Each bank sets its own terms for the credit cards it issues. Further, a given bank may set different terms for different cardholders, according to their income and credit history (a financial report card of sorts that shows how much money a person owes to his various creditors and how reliable he is about paying his bills on time). If a person has a low income and a poor credit history, the bank must assume that extending credit to him is risky, and it will likely charge him a high interest rate in order to offset this risk (or it might deny his application altogether). On the other hand, if someone has a fairly high income and an exemplary credit history, the bank will rank him as a safe person to extend credit to and will likely offer a lower interest rate.

Annual Percentage Rate (APR)
Annual percentage rate (APR) is one of the most important variables to consider when using a credit card. The APR on the card is the amount of interest, such as 15 percent, the bank will charge the cardholder per year on her revolving account balance. The higher the credit card's APR, the more it costs to carry a balance on that card.

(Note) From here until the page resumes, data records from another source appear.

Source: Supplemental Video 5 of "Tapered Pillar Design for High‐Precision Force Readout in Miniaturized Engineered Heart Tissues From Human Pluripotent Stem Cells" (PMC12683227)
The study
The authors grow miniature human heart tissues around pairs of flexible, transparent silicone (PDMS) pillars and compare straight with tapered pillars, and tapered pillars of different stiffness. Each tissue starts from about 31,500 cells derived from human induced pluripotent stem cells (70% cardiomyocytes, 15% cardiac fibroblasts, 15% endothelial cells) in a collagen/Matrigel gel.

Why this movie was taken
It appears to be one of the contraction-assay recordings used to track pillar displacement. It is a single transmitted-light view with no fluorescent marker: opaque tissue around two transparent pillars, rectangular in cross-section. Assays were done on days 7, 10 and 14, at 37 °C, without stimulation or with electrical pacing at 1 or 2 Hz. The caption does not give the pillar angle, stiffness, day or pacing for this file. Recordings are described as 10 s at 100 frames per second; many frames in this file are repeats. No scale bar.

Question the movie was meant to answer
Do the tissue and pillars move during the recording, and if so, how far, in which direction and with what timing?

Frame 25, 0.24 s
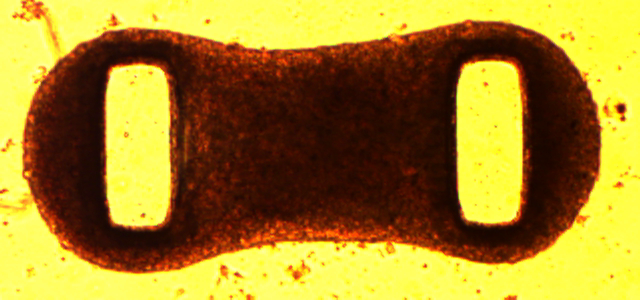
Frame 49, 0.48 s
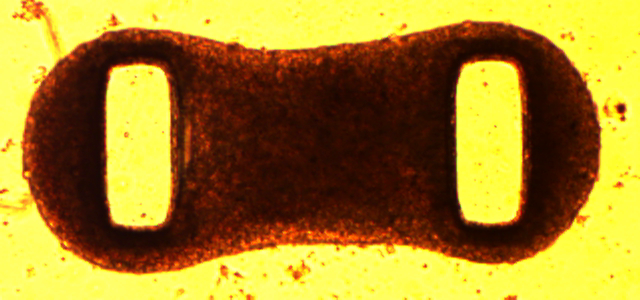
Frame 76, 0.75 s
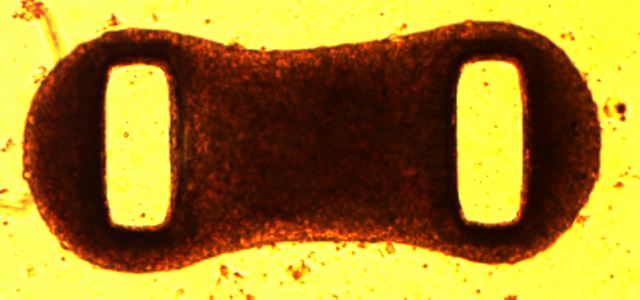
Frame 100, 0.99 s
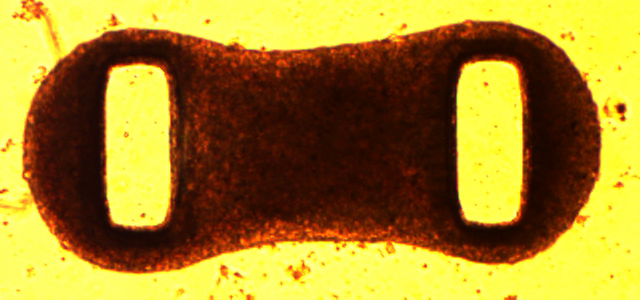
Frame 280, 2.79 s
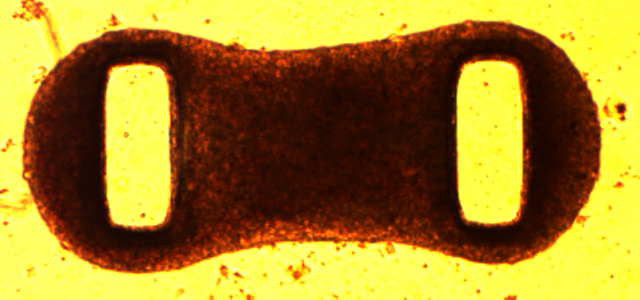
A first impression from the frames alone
Strip at one anchor opens optically on every beat without a matching change at the other. Seen: in all ten beats the kymograph shows the strip switching from dim to bright and back. It is straight, runs parallel to the pillar wall, covers only about the middle third of the face, and no counterpart is evident at the other pillar. The notes record neighbouring tissue moving inward two to three times as far as this pillar, while tissue and pillar move similarly at the other end. Established: a band looped around two posts carries load mainly around their outer faces, so tissue on an inner face can be weakly loaded and free to separate. Inference: the tissue is probably poorly bonded to this inner face and draws off it with each beat, held near the corners. That would be a cyclic local failure of coupling, which pillar tracking alone would miss.

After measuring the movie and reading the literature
Known gap beside heart-tissue pillar brightens each beat
In this lab-grown heart tissue, a thin see-through strip that is already there beside one silicone pillar gets brighter and slightly wider with each heartbeat; a sister recording shows the same, and it looks like a known gap that the paper says its new pillar shape removed.

What cannot be settled comes first. No side view, dye or blocked-contraction recording exists, so whether tissue is separated from the pillar is untested, and the file's pillar angle is not given.

The observation is real. A straight strip beside the left pillar brightens in ten of ten beats, red 98 to 149 with nearly identical swing, while the background neither changes nor moves. The same detector gives a rise 4.7 times the interior maximum at the left pillar and 0.2 times at the right.

The interpretation needs trimming. The strip is visible at rest. Its pillar-side edge is nearly fixed, its tissue-side edge moves inward 1.4 px, and its apparent width goes from 5.2 to 6.8 px. This fits a standing gap exposed further by each contraction better than tissue bonded at rest and pulled off each beat. Tissue near the strip does move 2.5 times as far as the pillar, but equally above and below it, and a similar excess occurs at all four pillars of Videos 4 and 8, where I recognised no discrete slit. The contrast with this movie's right pillar is softer than stated.

Across six movies, 3 of 12 anchors show a strong beat-locked strip: this one and both in Video 7. Three more have weaker rises. Widening was measured in 2 of the 3: Video 7's right window goes from 12.2 to 13.6 px, but its left strip brightens without widening (6.3 to 5.6 px). That last result favours a stretched film or an optical effect there, and I lowered the probability for it. The strip is also dimmer than open background.

The source paper names the likely cause: the 'V-neck', where tissue does not adhere fully to the pillar's inner side and a transparent shadow appears. ForceTracker (PMC11825004) describes and masks the same cell-free area. Both were opened. The source says tapering eliminates it, yet Fig 3A shows a small crescent at an 80° pillar. Figs 4, 5 and 6 plot contractile readouts only. Whether this movie is itself tapered is only suggested: its window size matches Video 7 and differs from square-cornered Video 3, but my shape measure did not separate them.

Left as new: beat-locked brightening of such a gap at 3 of 12 anchors, widening at 2. Effect on force readout was not tested. Verdict: a real local feature, a modest new case of a known effect, mainly a caution about the word 'eliminated'.

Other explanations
(1) A thin film of tissue or matrix that stays attached and transmits more light when stretched, about 20%. For: orange colour, Video 7 left brightening without widening. Against: standing bright window at Video 7 right. Not excluded.
(2) Optics: refraction by the tilting pillar wall, about 10%. For: near-fixed pillar-side edge; brightening without widening at Video 7 left. Against: similar wall motion at this movie's right pillar (0.83 against 0.69 px) with no strip; the tissue-side edge moves here and at Video 7 right.
(3) The first reader's cyclic failure, attached at rest and drawn off each beat, about 4%. Against: visible at rest, the same in ten beats. Tissue outrunning the pillar does not diagnose it: excess at both pillars of Video 4 (+1.11, +1.46 px) and Video 8 (+1.30, +1.69), where no discrete slit was recognised. Motion of a post above the focal plane may contribute (established beam mechanics, not tested).
(4) Lamp, drift or compression, under 1%: flat, unmoving background.

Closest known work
Nearest is the source, PMC12683227 (opened, passages): same kind of gap and cause; differs in saying tapering removes it and, in the passages read, not describing change within a beat. PMC11825004 (ForceTracker, opened, passages): transparent cell-free 'V-shape' on the inner side of rectangular pillars, masked in S7 Fig (figure not seen). Left as new: beat-locked brightening at 3 of 12 anchors, with widening measured at 2. PMC5785460 (cited there for the V-shape) is not in the open collection. PMC12895230 and PMC11304080 (keyword passages): no such gap in what was returned.

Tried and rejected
Failed: first phase-correlation call. Grid-started fits stuck at 0.0 for many tiles, not used. Video 3 left gave an implausible -0.78 px; Video 3 kinematics not used. A strip lead of about 10 ms is below the 20 ms sampling.
Went against me: Video 7 left does not widen; window-shape test for taper failed, since corner filling in this movie (0.922-0.925) overlaps Video 3 (0.861-0.932). Window size does group this movie with Video 7 (64-66 by 162-163 px) apart from Videos 4, 6, 8 (70-72 by 152-156) and Video 3 (67-73 by 175), which suggests but does not prove a tapered design. My earlier 'no strip' for Videos 4, 6 and 8 was too clean: weaker rises of 2.5-3.3 times the interior maximum exist. Right-pillar tissue in this movie also outruns the wall in some tiles. Searches for cyclic tissue-post detachment found nothing closer.

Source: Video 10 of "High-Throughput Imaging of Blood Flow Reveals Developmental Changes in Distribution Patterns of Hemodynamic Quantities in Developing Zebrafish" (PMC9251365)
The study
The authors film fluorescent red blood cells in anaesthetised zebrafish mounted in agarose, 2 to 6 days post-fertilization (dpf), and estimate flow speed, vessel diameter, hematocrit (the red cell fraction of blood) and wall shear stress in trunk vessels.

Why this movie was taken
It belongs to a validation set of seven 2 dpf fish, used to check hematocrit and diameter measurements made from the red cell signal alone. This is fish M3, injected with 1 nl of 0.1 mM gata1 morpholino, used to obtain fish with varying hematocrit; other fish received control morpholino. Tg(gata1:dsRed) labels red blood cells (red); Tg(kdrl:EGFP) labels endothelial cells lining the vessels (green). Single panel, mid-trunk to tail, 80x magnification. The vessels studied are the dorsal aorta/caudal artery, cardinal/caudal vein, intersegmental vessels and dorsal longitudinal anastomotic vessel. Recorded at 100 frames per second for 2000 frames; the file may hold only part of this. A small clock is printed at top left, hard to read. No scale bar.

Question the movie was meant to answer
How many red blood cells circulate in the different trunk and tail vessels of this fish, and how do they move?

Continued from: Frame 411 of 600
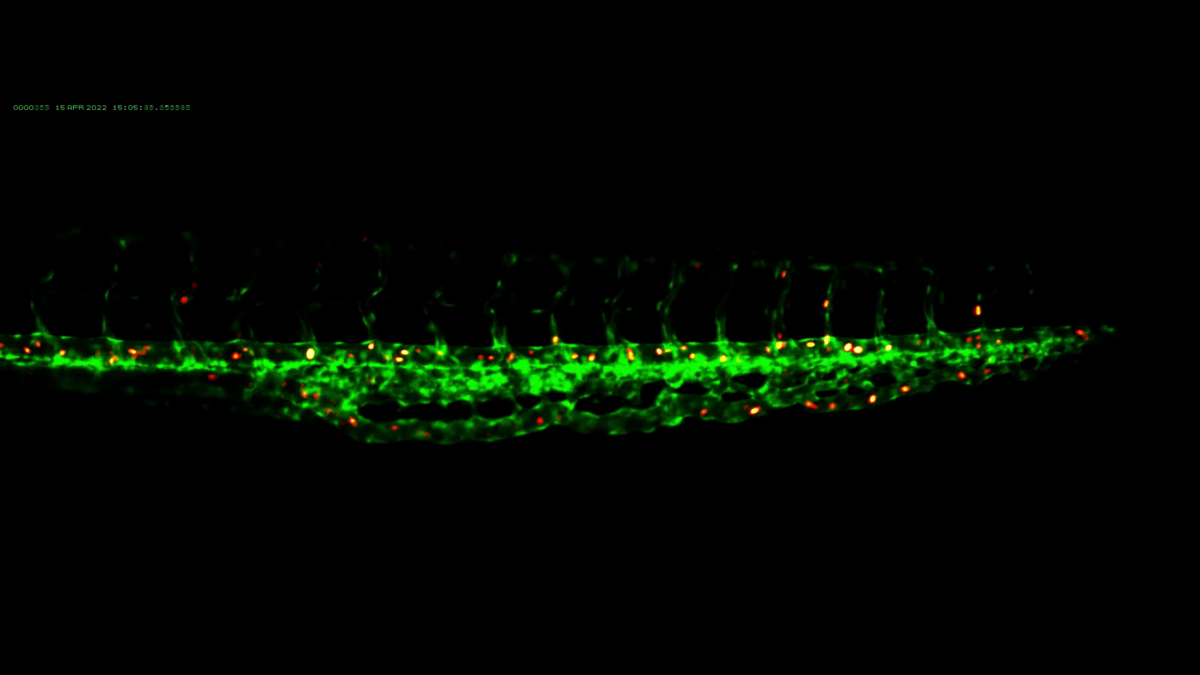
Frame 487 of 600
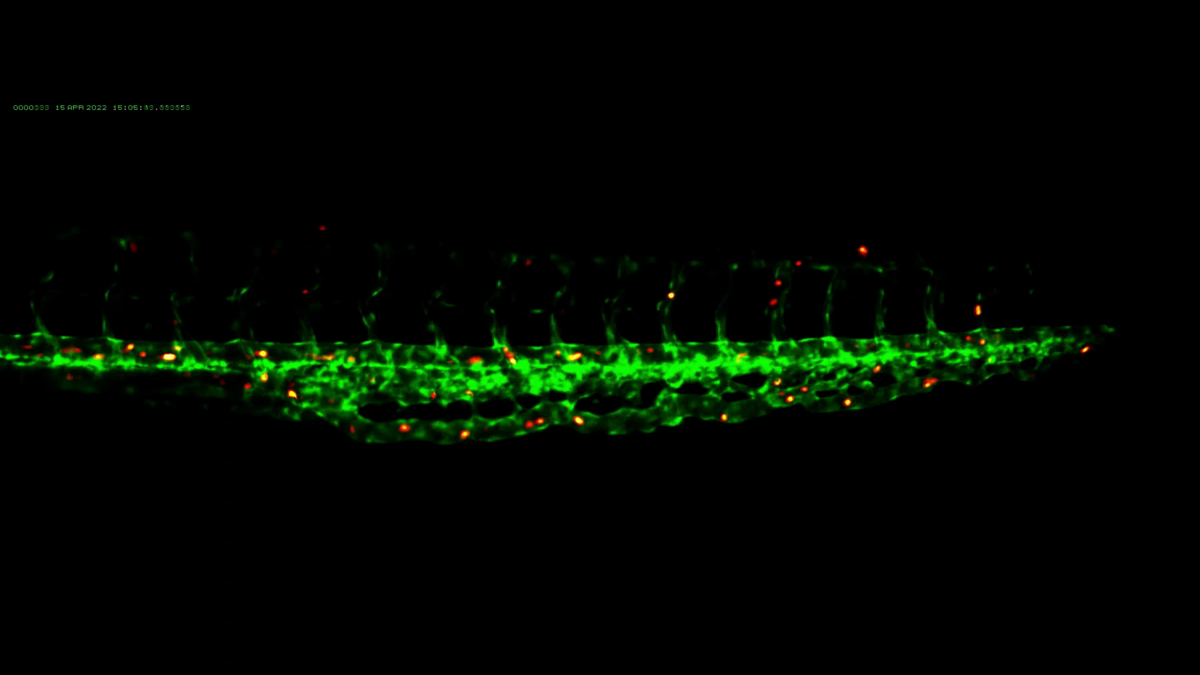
A red cell is held in the last intersegmental vessel that carries cells. After its earlier climb it stays at one height, elongated along the vessel, throughout this interval of about eight heartbeats, while caudal artery cells keep surging below it. Trunk vessels form from head to tail, so this young branch may be narrow or poorly connected dorsally; adhesion would look the same. It adds to local hematocrit but carries no cell flow.

The circuit a few somites headward stays active. Cells rise from the mouth of the arterial branch to its top, and cells keep stepping down the venous neighbour. Others reach this drain from the opposite side: they climb an arterial branch further headward, then run tailward along the anastomotic vessel, two of them close together, before turning down. At the end another cell is climbing that headward branch. One venous branch thus collects from arteries on both sides.

The cell once held above the anterior plexus has left, and the fainter cell that swayed behind it soon descends the branch. This timing supports the view that the first cell had plugged the vessel. Some cells travel above the labelled anastomotic vessel, probably in its contralateral, out-of-focus partner.

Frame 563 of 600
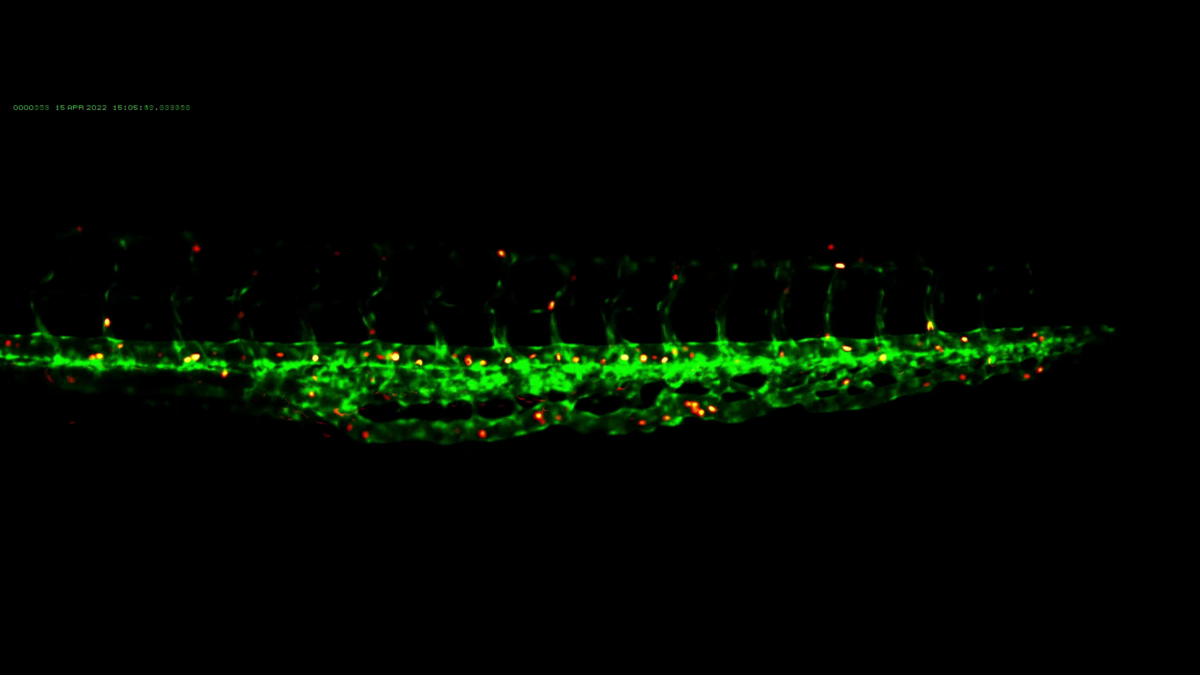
The red cell in the last cell-carrying intersegmental vessel has come free, about four seconds after it stopped. It holds its height at first, creeps upward, then climbs and leaves the branch headward along the anastomotic vessel. The young branch is therefore open dorsally, and a tight fit with a weak pressure gradient now explains the delay better than a dead end or firm adhesion.

Its headward neighbour is fed by the artery: two cells climb it in succession and enter the anastomotic vessel. A third then lodges at its mouth and stays there to the end of the interval, so inflow has paused. The venous branch a few somites headward keeps draining, but holds two cells, then three, two, none and two again. Near mid-tail, a cell creeps just inside another arterial mouth for more than a second before it starts to climb, as one did there at the start of the recording. Slow entry at branch mouths is therefore a recurring delay.

Clusters also form in the caudal artery and later in the ventral plexus, so sparse cells still reach each vessel in bursts.

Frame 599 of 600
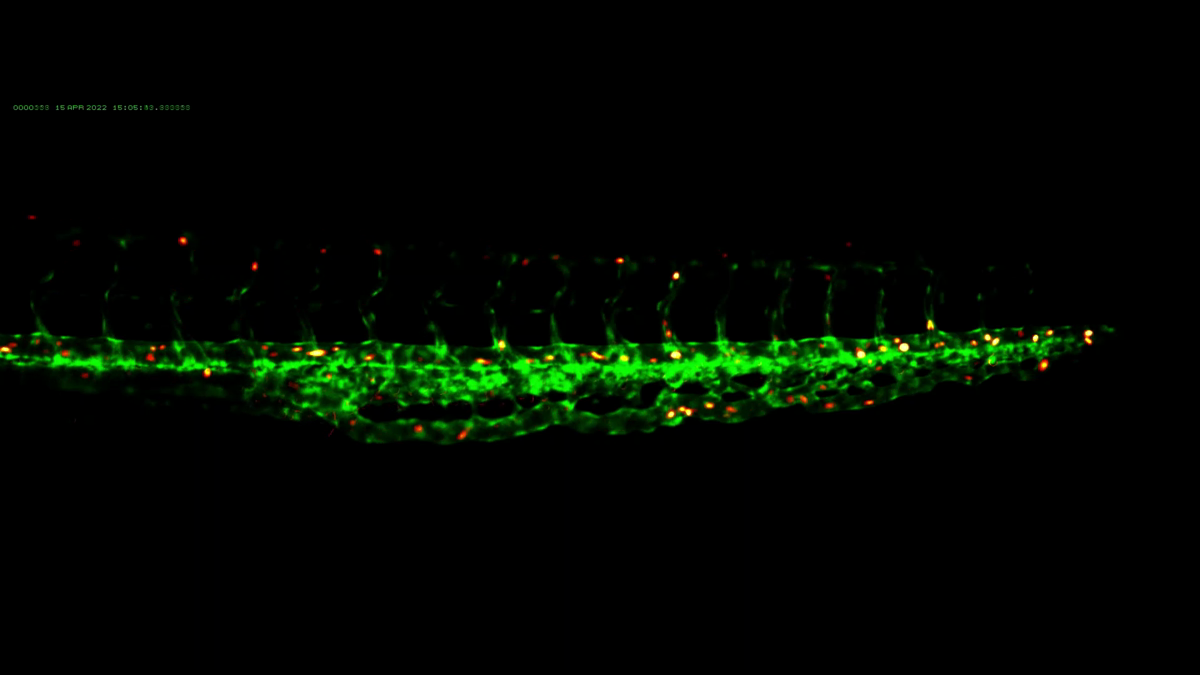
The second-last cell-carrying intersegmental vessel has stalled while the wider loop keeps flowing. The red cell that lodged at its arterial mouth in the last interval sits there throughout, with none seen higher up, probably held by the narrow entrance or by weak wall contact. Earlier stalls resolved; this one has lasted almost two seconds and does not before the recording ends.

A few somites headward, the venous branch still drains as cells drift headward in the anastomotic vessel and appear to turn down it. In the anterior trunk, a cell at a branch mouth is followed by one at the top, which lingers and then glides headward, so this branch is probably arterial.

A pair reaches the arterial turn at the tail tip while a cluster occupies the ventral plexus. Circulation thus remains complete but uneven, with most cells in the axial vessels and only occasional ones in the branches. About 70 to 85 cells are visible, roughly half as many as in two control-morpholino fish filmed the same way and far more than the handful in a strongly depleted gata1 morphant. The sparseness therefore fits partial gata1 knockdown, although fish also differ individually. The wavy lines keep to fixed vessel edges without a heartbeat rhythm, so they are probably image jitter rather than blood.

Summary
The heart drives sparse dsRed-labelled red cells tailward in the dorsal aorta and caudal artery; they turn at the tail tip and return headward through the ventral plexus. Arterial intersegmental vessels lift single cells to the dorsal anastomotic vessel, where they run headward or tailward to the nearest venous branch. The printed clock gains a second every 30 frames, so the file spans 20 s, the full 2000-frame recording, and the heart beats about three times a second.

The whole loop carried cells from the start, and climbing and descending branches were separable by frames 99–139. Arterial cells crept and surged with every beat, about ten frames apart. Above the anterior plexus a cell waited at a junction (145–179), dropped, stopped low in its venous branch from about 197, crept from about 320 and reached the axial vessels near 410. Another held in the last cell-carrying intersegmental vessel from about 391 to 513, then left dorsally. A third lodged at the second-last branch's mouth from about 543 to the end. A mid-tail arterial mouth delayed cells too, most clearly around frames 15–120. The kdrl:EGFP layer is a still picture, so wall motion cannot be judged.

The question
Largely answered in relative terms. About 70 labelled cells are visible at once (55–102), roughly half in the artery, most others in the plexus, and about nine above the axial vessels. The same count gives about 140–155 in two control fish, 40 in another gata1 morphant and 6 in a strongly depleted one. This fits a moderate reduction, though fish vary. Arterial steps swing about six-fold per beat near the tail; plexus steps swing four- to five-fold just beyond the turn and about two-fold nearer the trunk. Two mid-tail intersegmental positions and the most caudal branch show no passing cells. Exact counts are limited by overlapping left and right vessels, clusters and weak dsRed. Wavy dsRed lines must be excluded: they follow fixed edges without a heartbeat rhythm, so they are probably jitter. Absolute speeds need a scale.

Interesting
First, one red cell can apparently stop a whole branch. While the cell above the anterior plexus was held, a fainter cell behind it swayed with each heartbeat and advanced little; it descended once the first had cleared (197–437), while cells passed in the probable contralateral vessel. Elsewhere, gata1 knockdown narrowed intersegmental vessels without reducing caudal artery flow [PMC10721208], which could favour plugging. However, a control fish also held cells at a branch mouth and in mid-branch, so morphant red cells or vessels are not required. A plasma tracer and lumen diameters at each stall would test whether narrowing is the cause.

Second, cells pause in the anastomotic vessel where branches meet, for two to four beats (145–179), too long for diastole alone. Weak or balanced pressures are a probable cause. Laser-occluding one feeding branch should shift the pause if balance matters.

Third, plexus cells outpace arterial cells about threefold in the slow phase, and their pulse weakens headward. I am fairly confident of the damping; that elastic vessels discharge stored blood is a likely explanation. Simultaneous velocity and diameter traces along artery and vein would test it.

Credit cards usually specify one APR for purchases and another, higher APR for cash advances. With a cash advance the cardholder withdraws money against his credit limit. To do so, he can make the transaction with a bank teller, or he can insert his credit card into an ATM (automated teller machine), enter his PIN (personal identification number), and withdraw cash. Usually only a portion of the card's total credit limit is available for cash advances. In addition, many card-issuing banks charge a cash-advance fee, typically calculated as 2 to 3 percent of the total amount of the advance.

Minimum Payments
Credit card holders receive a monthly statement, or bill, which summarizes the activity (purchases and payments) on the card for that month. The statement also specifies the minimum payment the cardholder must make for that billing period in order to keep the account in good standing. The minimum payment tends to be just a tiny amount (such as 2 to 4 percent) of the total balance; often it is only slightly more than the interest charged on the balance for the same period. Thus, if the cardholder only pays the minimum each month while the balance continues to accrue interest, it can take him years, even decades, to pay off the debt.

Late Fees
A credit card statement stipulates the date by which the payment must be received by the issuing bank. If the payment is late, the issuing bank will charge the cardholder a late fee. Late payments can also result in other penalties, such as an increase in the card's APR and a blemish on the cardholder's credit rating.

Over-Limit Penalties
If the cardholder's account balance exceeds his or her preset credit limit, the bank may charge an over-limit penalty for that billing cycle. In many cases, when someone tries to make a purchase that will put his or her account over the limit, the card will be denied at the point of sale; but if the purchase is only a few dollars over the limit, the transaction will sometimes go through. Also, sometimes it is interest charges that put the balance over the limit.